Джон задумчиво разглядывал узкие церковные окна и пытался понять, что могло побудить Якоба Фуггера к такому предписанию.
– Много, однако ж, ходатайств за его душу было произнесено за пятьсот-то лет, а?
– Еще бы. Сомневаюсь, чтобы за чью-нибудь душу молились больше, чем за Якоба Фуггера и его братьев.
Джон был подавлен этим представлением.
– Странно, да? Что же такого он натворил, что ему потребовалось столько молитв за спасение его души?
– Не думаю, что им двигало это, – сказала Урсула. – Скорее всего, он и в религиозных вопросах мыслил как купец. Если одна молитва за тебя – хорошо, то много – лучше. И он нашел путь – и при жизни, и в смерти – получить того, что хотел, больше, чем любой другой. Якоб Фуггер хотел и на небе быть богатым человеком, все очень просто.

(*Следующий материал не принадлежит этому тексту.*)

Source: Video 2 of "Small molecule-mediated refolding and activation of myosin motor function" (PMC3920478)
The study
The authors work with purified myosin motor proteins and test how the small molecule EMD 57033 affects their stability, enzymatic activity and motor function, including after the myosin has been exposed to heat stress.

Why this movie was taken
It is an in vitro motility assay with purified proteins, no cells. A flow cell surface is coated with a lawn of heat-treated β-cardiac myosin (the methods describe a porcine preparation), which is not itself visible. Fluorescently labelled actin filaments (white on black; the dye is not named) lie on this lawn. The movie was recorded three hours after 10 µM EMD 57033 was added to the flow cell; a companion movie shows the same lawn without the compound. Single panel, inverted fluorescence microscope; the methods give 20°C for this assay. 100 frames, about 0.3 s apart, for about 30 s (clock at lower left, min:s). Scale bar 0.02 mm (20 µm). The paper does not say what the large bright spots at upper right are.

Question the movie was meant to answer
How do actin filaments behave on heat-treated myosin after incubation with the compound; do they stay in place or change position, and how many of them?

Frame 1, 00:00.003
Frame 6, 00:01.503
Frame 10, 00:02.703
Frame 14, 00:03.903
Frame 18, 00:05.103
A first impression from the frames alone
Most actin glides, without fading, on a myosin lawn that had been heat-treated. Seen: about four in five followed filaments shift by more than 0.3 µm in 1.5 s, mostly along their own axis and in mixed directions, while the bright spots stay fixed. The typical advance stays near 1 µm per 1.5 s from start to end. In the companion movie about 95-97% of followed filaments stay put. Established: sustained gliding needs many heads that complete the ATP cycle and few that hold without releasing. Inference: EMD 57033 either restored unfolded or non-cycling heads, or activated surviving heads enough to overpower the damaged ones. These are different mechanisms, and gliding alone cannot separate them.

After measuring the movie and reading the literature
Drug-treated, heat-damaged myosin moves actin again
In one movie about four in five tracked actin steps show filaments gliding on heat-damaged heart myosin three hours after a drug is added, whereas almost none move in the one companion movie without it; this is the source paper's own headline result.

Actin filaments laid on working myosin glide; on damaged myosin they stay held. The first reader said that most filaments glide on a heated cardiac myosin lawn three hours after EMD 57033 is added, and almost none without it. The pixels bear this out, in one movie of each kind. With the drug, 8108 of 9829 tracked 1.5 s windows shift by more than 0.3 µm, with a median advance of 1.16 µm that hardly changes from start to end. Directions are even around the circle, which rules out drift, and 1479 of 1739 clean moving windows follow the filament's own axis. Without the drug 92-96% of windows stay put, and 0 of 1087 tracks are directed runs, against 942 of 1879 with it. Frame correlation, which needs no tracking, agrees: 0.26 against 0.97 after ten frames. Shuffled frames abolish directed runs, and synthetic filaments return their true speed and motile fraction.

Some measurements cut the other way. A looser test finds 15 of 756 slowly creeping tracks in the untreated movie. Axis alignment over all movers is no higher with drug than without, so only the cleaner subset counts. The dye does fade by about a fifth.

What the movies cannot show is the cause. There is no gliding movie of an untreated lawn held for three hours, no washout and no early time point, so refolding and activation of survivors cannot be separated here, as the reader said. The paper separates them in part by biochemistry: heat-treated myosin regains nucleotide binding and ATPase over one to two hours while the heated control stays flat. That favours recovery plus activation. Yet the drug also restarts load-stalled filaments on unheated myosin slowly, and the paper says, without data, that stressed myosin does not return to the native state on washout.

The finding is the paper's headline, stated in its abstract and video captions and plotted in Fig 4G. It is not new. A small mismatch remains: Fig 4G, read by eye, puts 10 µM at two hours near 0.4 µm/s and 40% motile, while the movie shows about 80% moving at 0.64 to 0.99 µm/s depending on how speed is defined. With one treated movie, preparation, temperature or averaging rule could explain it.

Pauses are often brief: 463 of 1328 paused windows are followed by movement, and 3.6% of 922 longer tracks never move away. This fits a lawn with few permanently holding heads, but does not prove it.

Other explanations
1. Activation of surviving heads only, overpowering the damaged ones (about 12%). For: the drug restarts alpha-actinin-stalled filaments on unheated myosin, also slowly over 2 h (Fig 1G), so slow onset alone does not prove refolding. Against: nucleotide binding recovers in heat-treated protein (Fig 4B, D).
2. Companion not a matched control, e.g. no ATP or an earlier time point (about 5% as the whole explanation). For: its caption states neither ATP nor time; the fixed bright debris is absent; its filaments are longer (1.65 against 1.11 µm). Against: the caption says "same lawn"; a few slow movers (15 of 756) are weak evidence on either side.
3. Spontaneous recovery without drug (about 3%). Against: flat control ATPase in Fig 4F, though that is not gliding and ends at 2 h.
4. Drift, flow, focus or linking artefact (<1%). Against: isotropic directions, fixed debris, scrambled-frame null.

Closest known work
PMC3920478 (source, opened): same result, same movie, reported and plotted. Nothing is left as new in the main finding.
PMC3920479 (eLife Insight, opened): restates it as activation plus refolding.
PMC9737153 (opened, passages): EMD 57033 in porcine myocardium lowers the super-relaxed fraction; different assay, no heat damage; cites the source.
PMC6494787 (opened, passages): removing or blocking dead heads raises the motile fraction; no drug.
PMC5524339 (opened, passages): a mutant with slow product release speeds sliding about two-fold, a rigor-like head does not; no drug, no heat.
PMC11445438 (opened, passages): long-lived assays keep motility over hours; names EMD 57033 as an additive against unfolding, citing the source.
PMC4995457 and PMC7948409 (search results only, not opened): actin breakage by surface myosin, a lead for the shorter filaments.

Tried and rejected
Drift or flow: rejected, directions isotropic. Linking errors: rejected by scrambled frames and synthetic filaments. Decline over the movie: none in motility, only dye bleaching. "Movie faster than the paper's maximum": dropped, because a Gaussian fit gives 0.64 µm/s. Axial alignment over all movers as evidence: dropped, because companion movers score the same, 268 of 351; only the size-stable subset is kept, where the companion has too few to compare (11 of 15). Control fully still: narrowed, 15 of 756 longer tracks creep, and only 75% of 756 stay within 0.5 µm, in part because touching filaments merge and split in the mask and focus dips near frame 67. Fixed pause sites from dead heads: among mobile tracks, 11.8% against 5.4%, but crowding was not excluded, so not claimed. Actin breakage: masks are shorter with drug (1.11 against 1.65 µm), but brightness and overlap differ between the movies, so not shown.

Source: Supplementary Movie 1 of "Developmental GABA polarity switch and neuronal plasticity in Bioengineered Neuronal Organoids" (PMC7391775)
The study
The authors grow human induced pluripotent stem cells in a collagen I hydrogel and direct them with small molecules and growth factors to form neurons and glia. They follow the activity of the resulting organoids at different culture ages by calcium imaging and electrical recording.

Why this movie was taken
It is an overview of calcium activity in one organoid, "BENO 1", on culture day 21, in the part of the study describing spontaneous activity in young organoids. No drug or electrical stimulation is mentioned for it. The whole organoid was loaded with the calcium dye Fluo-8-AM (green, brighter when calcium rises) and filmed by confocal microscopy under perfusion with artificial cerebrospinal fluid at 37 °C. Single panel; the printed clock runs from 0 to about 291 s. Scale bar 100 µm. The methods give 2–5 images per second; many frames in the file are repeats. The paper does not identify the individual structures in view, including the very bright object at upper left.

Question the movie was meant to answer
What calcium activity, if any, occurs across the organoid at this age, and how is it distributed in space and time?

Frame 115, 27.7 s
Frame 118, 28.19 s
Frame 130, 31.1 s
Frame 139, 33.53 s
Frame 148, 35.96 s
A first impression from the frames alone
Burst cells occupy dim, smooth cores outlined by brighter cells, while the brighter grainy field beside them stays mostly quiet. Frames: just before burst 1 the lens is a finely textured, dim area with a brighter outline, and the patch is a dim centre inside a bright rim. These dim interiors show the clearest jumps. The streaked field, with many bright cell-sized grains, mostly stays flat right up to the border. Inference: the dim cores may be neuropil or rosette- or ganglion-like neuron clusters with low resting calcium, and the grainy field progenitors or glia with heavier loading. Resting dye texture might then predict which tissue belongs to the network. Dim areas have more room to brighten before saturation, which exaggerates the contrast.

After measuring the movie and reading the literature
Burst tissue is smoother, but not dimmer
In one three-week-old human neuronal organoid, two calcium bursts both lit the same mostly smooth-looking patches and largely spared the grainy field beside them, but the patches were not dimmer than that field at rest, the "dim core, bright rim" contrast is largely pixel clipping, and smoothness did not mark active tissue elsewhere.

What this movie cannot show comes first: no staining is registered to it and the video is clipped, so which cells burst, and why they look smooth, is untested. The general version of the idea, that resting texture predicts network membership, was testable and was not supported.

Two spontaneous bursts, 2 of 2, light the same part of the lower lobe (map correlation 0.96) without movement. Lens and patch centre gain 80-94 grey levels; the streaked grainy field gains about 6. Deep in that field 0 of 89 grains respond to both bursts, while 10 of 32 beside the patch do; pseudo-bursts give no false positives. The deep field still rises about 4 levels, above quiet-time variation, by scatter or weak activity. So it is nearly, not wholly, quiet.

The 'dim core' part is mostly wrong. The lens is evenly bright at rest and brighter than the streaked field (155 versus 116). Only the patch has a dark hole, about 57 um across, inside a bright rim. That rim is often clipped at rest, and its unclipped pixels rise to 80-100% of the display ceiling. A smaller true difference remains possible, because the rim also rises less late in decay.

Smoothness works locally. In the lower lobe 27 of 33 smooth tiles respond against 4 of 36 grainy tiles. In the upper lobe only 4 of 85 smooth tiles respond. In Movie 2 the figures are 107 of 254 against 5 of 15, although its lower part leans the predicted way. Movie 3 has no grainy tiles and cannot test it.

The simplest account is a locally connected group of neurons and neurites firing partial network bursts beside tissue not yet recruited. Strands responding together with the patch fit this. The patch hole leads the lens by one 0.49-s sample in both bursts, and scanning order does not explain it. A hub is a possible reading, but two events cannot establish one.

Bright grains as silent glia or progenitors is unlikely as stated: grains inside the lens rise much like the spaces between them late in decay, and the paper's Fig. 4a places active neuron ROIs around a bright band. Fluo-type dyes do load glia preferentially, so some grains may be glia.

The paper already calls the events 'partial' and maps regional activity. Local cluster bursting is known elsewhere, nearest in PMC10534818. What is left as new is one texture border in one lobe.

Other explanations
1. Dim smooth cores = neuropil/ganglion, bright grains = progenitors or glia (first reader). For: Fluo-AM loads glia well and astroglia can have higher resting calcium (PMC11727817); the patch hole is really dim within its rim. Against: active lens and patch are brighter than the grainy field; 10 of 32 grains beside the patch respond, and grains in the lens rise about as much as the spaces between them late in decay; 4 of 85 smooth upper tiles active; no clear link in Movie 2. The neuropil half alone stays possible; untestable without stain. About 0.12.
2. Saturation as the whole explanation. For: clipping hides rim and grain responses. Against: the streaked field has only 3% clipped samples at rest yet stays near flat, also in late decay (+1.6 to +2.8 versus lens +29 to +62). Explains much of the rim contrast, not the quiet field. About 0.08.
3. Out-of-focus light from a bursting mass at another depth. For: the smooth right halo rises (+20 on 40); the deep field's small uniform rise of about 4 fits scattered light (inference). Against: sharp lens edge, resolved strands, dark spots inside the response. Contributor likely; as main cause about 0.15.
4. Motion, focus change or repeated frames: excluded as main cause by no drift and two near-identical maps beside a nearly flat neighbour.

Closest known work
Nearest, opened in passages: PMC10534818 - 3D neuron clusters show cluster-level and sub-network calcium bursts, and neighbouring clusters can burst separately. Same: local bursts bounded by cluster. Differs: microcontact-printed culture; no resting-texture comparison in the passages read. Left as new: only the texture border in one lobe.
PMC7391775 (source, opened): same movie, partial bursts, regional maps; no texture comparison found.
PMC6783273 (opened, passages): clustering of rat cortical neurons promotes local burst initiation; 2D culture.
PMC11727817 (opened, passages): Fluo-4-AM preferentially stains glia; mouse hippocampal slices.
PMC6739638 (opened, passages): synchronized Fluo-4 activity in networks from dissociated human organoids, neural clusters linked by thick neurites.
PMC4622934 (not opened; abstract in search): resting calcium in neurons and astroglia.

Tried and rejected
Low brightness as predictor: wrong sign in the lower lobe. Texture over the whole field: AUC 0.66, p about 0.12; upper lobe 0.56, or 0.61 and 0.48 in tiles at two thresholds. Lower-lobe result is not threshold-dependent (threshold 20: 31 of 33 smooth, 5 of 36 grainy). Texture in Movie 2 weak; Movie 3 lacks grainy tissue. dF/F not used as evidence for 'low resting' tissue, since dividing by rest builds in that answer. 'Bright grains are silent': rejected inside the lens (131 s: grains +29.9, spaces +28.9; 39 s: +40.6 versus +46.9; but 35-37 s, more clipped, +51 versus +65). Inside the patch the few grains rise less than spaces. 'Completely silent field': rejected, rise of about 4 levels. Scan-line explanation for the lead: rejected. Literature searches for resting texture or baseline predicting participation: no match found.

К вечеру этого трудного дня у Джона появилось чувство, что Фуггеры и до сих пор вездесущи в Аугсбурге. Они поднимались на башню, обходили исторические переулки и фрагменты городских стен, были в Золотом Зале ратуши, где в смежном помещении была устроена выставка, информирующая о невероятных размерах экономической империи, которую Фуггеры выстроили по всему миру, вплоть до только что открытой тогда Южной Америки. Они осмотрели бывший центральный штаб концерна, те самые дома Фуггера на Максимилиан-штрассе, мимо которых они уже проходили утром и вблизи которых завтракали. Теперь в них размещались Банк Фуггеров и роскошный отель, войти в который Джону показалось рискованным; переночевали они в другом, более скромном отеле, где никому не нужно было показывать паспорт и где они могли записать себя как Джон и Урсула Фален.